EXERCISE: Set down exactly the lines below, starting at the one that contains "Source: Supplementary Movie" and ending at the one that contains "Frame 60 of 100", with both of those lines included and nothing else.

(Dataset excerpts)
########################################

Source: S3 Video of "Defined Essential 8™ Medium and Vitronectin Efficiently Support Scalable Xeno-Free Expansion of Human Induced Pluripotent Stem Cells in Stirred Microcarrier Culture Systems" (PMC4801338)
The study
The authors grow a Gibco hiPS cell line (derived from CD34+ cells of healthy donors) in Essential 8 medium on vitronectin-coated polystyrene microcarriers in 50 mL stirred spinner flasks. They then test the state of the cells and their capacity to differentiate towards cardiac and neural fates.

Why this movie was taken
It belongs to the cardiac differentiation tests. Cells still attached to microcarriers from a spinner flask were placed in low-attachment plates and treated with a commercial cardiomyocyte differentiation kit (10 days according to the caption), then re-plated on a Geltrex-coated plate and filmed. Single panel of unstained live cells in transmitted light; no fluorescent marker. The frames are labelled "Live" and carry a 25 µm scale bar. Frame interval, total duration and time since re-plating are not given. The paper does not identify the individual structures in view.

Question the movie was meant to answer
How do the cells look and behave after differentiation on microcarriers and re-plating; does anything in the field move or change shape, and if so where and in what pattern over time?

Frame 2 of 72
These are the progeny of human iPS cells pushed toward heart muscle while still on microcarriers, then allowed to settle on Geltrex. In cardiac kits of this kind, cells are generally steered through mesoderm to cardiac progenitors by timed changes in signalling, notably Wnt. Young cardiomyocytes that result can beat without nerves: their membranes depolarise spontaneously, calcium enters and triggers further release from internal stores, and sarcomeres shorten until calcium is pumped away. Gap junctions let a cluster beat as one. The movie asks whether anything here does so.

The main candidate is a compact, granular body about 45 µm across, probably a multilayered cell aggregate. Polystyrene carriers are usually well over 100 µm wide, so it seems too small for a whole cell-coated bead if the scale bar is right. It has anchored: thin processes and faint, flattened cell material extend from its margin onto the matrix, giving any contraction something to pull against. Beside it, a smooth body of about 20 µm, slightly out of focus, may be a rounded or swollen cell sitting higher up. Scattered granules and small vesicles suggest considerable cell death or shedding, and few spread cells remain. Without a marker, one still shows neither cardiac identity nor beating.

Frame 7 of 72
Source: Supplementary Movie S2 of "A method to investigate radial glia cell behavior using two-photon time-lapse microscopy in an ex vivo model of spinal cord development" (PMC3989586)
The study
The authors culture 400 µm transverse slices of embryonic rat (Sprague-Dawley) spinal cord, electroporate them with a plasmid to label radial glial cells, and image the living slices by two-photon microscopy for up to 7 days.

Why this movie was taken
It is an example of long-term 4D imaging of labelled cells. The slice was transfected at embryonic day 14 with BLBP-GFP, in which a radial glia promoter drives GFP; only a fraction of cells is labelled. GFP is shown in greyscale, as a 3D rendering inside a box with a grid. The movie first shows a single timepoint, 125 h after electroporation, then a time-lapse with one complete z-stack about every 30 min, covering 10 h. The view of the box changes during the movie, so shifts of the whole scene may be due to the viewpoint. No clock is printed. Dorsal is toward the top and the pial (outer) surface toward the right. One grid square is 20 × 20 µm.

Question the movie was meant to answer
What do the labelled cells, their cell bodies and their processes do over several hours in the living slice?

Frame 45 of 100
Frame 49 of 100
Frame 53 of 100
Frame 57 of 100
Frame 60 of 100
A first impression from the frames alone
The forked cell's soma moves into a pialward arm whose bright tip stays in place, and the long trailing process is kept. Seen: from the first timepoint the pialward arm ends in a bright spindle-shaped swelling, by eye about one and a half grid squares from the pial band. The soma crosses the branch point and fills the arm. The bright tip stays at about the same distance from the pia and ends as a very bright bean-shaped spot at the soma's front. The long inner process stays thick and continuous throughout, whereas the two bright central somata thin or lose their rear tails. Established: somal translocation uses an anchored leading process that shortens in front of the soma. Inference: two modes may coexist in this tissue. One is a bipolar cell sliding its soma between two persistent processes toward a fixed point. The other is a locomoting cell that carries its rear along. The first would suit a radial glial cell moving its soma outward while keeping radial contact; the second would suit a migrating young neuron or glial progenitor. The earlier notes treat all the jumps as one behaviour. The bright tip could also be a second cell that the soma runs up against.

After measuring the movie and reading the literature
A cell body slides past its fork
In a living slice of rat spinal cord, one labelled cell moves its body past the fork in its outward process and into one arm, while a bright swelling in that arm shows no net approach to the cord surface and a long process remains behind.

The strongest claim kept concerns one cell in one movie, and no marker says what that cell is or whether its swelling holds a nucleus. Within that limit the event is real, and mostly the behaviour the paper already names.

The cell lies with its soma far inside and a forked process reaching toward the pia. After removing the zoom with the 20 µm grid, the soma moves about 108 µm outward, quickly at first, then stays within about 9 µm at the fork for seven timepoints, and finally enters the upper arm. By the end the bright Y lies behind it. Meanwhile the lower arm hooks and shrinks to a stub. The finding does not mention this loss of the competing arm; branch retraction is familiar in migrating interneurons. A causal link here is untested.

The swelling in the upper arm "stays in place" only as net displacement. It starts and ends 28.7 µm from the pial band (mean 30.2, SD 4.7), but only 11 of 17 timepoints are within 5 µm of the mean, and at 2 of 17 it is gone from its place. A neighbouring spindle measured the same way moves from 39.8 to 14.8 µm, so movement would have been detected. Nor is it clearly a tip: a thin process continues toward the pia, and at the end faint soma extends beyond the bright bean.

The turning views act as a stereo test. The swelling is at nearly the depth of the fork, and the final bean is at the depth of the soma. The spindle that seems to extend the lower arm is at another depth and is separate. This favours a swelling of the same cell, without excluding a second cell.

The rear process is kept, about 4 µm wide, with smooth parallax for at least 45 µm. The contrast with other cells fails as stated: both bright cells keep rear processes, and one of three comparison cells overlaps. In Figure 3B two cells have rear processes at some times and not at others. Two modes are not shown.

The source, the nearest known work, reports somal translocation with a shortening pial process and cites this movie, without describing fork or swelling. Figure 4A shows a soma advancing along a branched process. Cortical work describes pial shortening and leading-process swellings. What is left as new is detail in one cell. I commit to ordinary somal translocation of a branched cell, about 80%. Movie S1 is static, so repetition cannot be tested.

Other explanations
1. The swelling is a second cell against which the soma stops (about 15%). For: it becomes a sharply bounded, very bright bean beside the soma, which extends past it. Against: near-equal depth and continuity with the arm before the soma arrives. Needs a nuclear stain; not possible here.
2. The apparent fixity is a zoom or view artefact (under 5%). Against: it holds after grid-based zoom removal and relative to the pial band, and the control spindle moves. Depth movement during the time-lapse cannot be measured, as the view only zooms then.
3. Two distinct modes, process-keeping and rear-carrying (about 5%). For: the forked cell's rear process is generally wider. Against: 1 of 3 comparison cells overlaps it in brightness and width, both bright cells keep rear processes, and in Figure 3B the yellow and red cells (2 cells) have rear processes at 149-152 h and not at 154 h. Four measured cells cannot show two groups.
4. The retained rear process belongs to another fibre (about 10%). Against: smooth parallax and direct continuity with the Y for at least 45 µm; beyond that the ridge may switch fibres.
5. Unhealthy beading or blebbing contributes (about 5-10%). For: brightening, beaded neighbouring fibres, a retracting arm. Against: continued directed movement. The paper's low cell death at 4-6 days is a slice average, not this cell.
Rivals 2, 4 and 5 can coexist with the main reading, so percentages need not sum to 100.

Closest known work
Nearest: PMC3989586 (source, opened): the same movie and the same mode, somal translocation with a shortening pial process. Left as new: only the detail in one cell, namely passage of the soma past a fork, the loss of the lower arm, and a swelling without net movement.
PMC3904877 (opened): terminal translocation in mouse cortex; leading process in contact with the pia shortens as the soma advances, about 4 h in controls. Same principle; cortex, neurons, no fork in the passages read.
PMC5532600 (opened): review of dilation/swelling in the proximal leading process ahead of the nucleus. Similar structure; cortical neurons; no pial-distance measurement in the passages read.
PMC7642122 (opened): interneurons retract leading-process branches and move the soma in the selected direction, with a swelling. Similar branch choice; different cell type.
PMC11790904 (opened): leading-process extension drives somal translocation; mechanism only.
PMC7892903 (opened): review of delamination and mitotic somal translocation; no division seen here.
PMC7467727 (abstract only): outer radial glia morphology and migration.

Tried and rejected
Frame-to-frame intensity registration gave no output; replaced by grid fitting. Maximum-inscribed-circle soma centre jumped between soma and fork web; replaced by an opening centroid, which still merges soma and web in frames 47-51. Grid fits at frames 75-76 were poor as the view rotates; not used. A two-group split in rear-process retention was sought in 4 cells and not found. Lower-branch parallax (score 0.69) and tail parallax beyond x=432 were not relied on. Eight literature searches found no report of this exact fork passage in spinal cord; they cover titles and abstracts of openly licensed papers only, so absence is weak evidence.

########################################

SOLVED PROBLEM:
Source: Supplementary Movie S2 of "A method to investigate radial glia cell behavior using two-photon time-lapse microscopy in an ex vivo model of spinal cord development" (PMC3989586)
The study
The authors culture 400 µm transverse slices of embryonic rat (Sprague-Dawley) spinal cord, electroporate them with a plasmid to label radial glial cells, and image the living slices by two-photon microscopy for up to 7 days.

Why this movie was taken
It is an example of long-term 4D imaging of labelled cells. The slice was transfected at embryonic day 14 with BLBP-GFP, in which a radial glia promoter drives GFP; only a fraction of cells is labelled. GFP is shown in greyscale, as a 3D rendering inside a box with a grid. The movie first shows a single timepoint, 125 h after electroporation, then a time-lapse with one complete z-stack about every 30 min, covering 10 h. The view of the box changes during the movie, so shifts of the whole scene may be due to the viewpoint. No clock is printed. Dorsal is toward the top and the pial (outer) surface toward the right. One grid square is 20 × 20 µm.

Question the movie was meant to answer
What do the labelled cells, their cell bodies and their processes do over several hours in the living slice?

Frame 45 of 100
Frame 49 of 100
Frame 53 of 100
Frame 57 of 100
Frame 60 of 100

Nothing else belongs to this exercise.